WORK ORDER:
Nothing outside the lines below from the one containing "Why this movie was taken" through the one containing "Frame 40, 65 s" is to be printed; print those exactly, ends included, and drop the pictures.
── TASK DATA ──
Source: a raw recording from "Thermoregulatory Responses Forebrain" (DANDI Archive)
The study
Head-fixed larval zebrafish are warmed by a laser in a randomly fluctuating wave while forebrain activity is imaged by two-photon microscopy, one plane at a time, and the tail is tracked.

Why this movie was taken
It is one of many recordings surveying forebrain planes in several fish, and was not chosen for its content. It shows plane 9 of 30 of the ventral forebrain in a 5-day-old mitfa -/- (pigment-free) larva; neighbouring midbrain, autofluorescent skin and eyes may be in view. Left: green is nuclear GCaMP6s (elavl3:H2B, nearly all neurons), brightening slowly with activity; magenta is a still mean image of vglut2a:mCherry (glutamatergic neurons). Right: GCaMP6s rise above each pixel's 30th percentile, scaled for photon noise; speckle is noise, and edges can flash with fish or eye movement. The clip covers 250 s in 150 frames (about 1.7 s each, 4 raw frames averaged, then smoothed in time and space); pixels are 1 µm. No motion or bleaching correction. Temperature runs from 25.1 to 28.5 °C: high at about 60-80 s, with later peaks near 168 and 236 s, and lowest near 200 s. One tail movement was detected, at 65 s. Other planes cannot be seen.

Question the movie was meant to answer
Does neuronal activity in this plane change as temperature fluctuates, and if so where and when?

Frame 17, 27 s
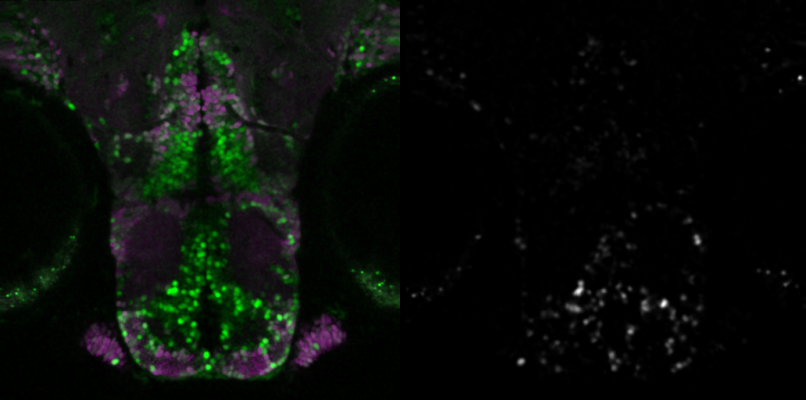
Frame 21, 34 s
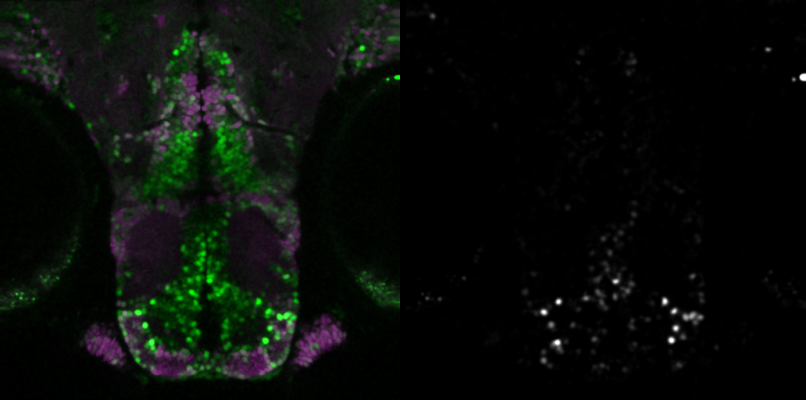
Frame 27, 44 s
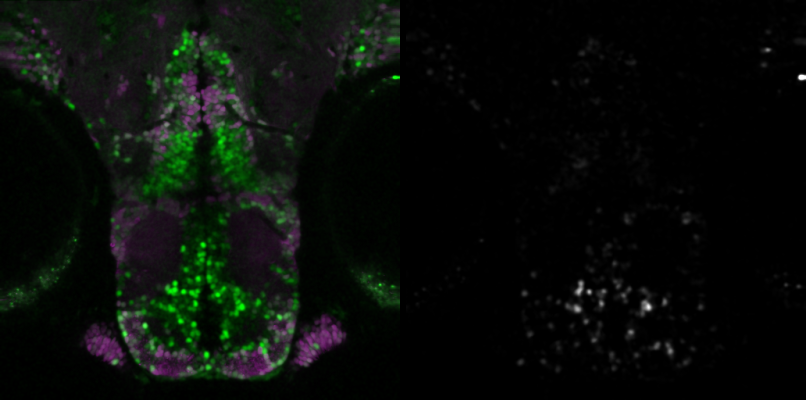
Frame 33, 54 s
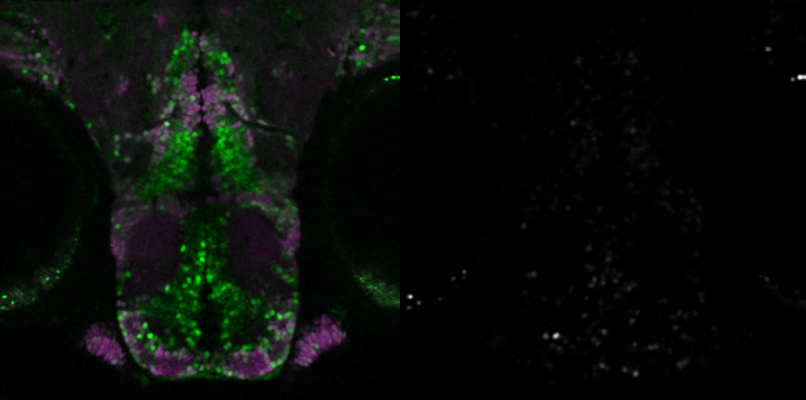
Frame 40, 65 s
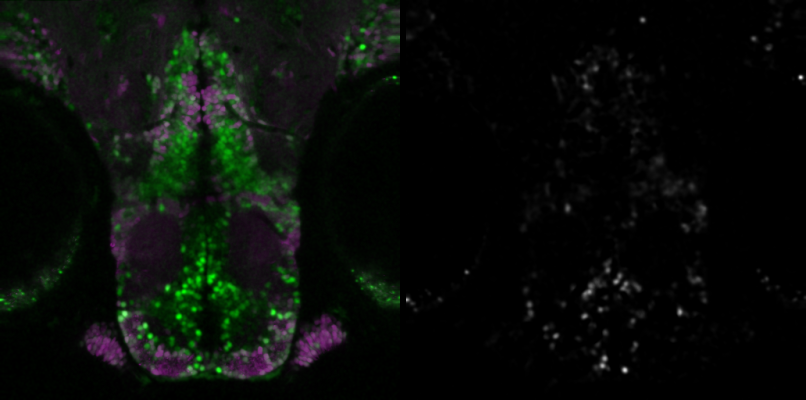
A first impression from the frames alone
One nasal neuron follows cooling more closely than the brain does. Seen: one epithelial nucleus brightens about threefold with the 27 s bout, returns with later inner-border bouts and is dark during rapid warming; the notes give a correlation of 0.86 with cooling rate. Established knowledge: mice have coolness-activated neurons in the Grueneberg ganglion at the nose tip. Inference: a larval nasal cell may sense cooling, or sense water movement or odour change driven by heating, and feed the bulb bouts. It is one cell, and slow nuclear GCaMP6s cannot show whether nose or bulb leads.

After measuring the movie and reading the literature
A larval fish nose cell tracks cooling
One cell nucleus in the nose of one young zebrafish brightened after 13 of 14 cooling episodes, but several brain cells did so equally well or better, it was not found in a second fish, and the paper behind the data already reports temperature-sensitive cells in that part of the nose.

The tests that would show a nasal cooling sensor cannot be run here: no neighbouring planes, isolated nose, flow control, ablation or marker, and the one other fish with visible epithelium shows no cooling cell (0 of 2 spots). What remains is one nucleus in one larva.

That nucleus is real. It lies at the medial edge of the left olfactory epithelium, amid mostly steady neighbours. Taking cooling episodes from the temperature record alone, 13 of 14 are followed by a peak in the cell, every one of its 13 peaks is so explained, and the miss is the weakest episode. Brightness changes over fivefold and follows cooling rate at 0.86 with about 6 s delay, plausible for slow nuclear GCaMP6s, and equally in each third of the clip. Other movies' temperature records reach only 0.38, and 3,000 surrogates never exceed 0.74. 

Could the imaging have made it? The image shifts slightly with cooling rate (-0.60), a point against the finding, but by at most 0.65 pixel; removing the shifts leaves 0.80. The rest of the epithelium is flat. Averaging four frames and smoothing blur timing but do not create the coupling; some peak pixels saturate, which understates it. Axial movement cannot be tested. The cell was picked because it stood out.

The first reader's title fails. Six of 454 measured nuclei match or beat it on the coarse lag grid, eight on the fine one. Nor does it lead: the averaged brain group rose earlier in all six bouts I chose from 13, while single nuclei were mixed (14 earlier, 4 equal, 5 later of 23). At 1.7 s per smoothed frame, order is unresolved, so the idea that the nose feeds the brain bouts is unsupported but not excluded.

The source paper (PMC10310322) names this dandiset, reports temperature-sensitive neurons in a medial zone of the olfactory epithelium, and cites mouse and frog nasal thermosensors. By its caption, Figure 6-figure supplement 1F plots them. It also describes forebrain cells for slow cooling. The mouse precedent was opened; the frog one only seen as a citation. What is left is the sign and rate-tuning of one cell.

I think it most likely belongs to the class the source reports (about 0.7). That it senses temperature itself, rather than heating-driven flow or odour change, or a signal from the brain, is untested.

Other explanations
1. Indirect nasal drive (about 0.17): heating changes convection, ciliary flow or odour supply. For: only a few cells respond, as an odour-tuned cell would. Against: graded, consistent following in 13 of 14 episodes, which does not exclude it. Not testable here.
2. Cell driven by the brain, such as a terminal-nerve-type cell (about 0.08): it sits at the edge nearest the brain, and the averaged brain group rises about 1 s earlier. Against: order is below frame resolution, and 9 of 23 individual nuclei are not earlier.
3. Focus, motion or thermal-brightness artefact (about 0.04). For: shifts track cooling rate (-0.60), and axial movement cannot be tested because the magenta is a still. Against: r=0.80 after removing shifts, flat neighbours, over fivefold change, and dependence on rate rather than temperature.
4. Chance selection (under 0.01 for the coupling): surrogates at most 0.74 in 3,000, mismatched temperatures at most 0.38, stable in all three thirds. It was nevertheless picked because it stood out.
5. The nose drives the brain's bouts: not supported, since the brain group is not later; not excluded with nuclear GCaMP and one plane.

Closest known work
Nearest, opened: PMC10310322, the source: same dataset, tissue and medial position, temperature-encoding units. Left as new: only the sign and rate-tuning of one cell (13 of 14 cooling episodes), which the passages read do not give.
PMC3856774 (opened): mouse Grueneberg ganglion neurons at the nose tip are cold-sensitive and chemosensory; a different organ and animal.
PMC3765683 (abstract only): receptor guanylyl cyclase-G proposed as their coolness sensor; no marker available here.
Schmid 2010 (PMC6632360, not in the open collection) and Kludt 2015 (frog; seen only as a citation): cited by the source. From memory, Kludt reports tadpole olfactory responses to small temperature drops; a lead, not checked.
PMC8270923 and PMC7393516 (opened): frog olfactory papers, no temperature responses in the passages found.

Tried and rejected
Absolute cold as the driver: best r 0.57 at lags of 0-1.7 s. Whole-epithelium effect: r=0.03 without the cell. Motion: shifts do track cooling rate (-0.60), but r stays 0.80 once they are removed. Wrong temperature record: at most 0.38. Left-right symmetry: only a weak right-side cell. Replication: 0 of 1 testable. Nose before brain: averaged order is the reverse, single nuclei mixed. Low-temperature gating: inconsistent across lags. The ten searches returned no other fish report; they match only titles and abstracts of open papers.
───
FINAL ANSWER:
Why this movie was taken
It is one of many recordings surveying forebrain planes in several fish, and was not chosen for its content. It shows plane 9 of 30 of the ventral forebrain in a 5-day-old mitfa -/- (pigment-free) larva; neighbouring midbrain, autofluorescent skin and eyes may be in view. Left: green is nuclear GCaMP6s (elavl3:H2B, nearly all neurons), brightening slowly with activity; magenta is a still mean image of vglut2a:mCherry (glutamatergic neurons). Right: GCaMP6s rise above each pixel's 30th percentile, scaled for photon noise; speckle is noise, and edges can flash with fish or eye movement. The clip covers 250 s in 150 frames (about 1.7 s each, 4 raw frames averaged, then smoothed in time and space); pixels are 1 µm. No motion or bleaching correction. Temperature runs from 25.1 to 28.5 °C: high at about 60-80 s, with later peaks near 168 and 236 s, and lowest near 200 s. One tail movement was detected, at 65 s. Other planes cannot be seen.

Question the movie was meant to answer
Does neuronal activity in this plane change as temperature fluctuates, and if so where and when?

Frame 17, 27 s
Frame 21, 34 s
Frame 27, 44 s
Frame 33, 54 s
Frame 40, 65 s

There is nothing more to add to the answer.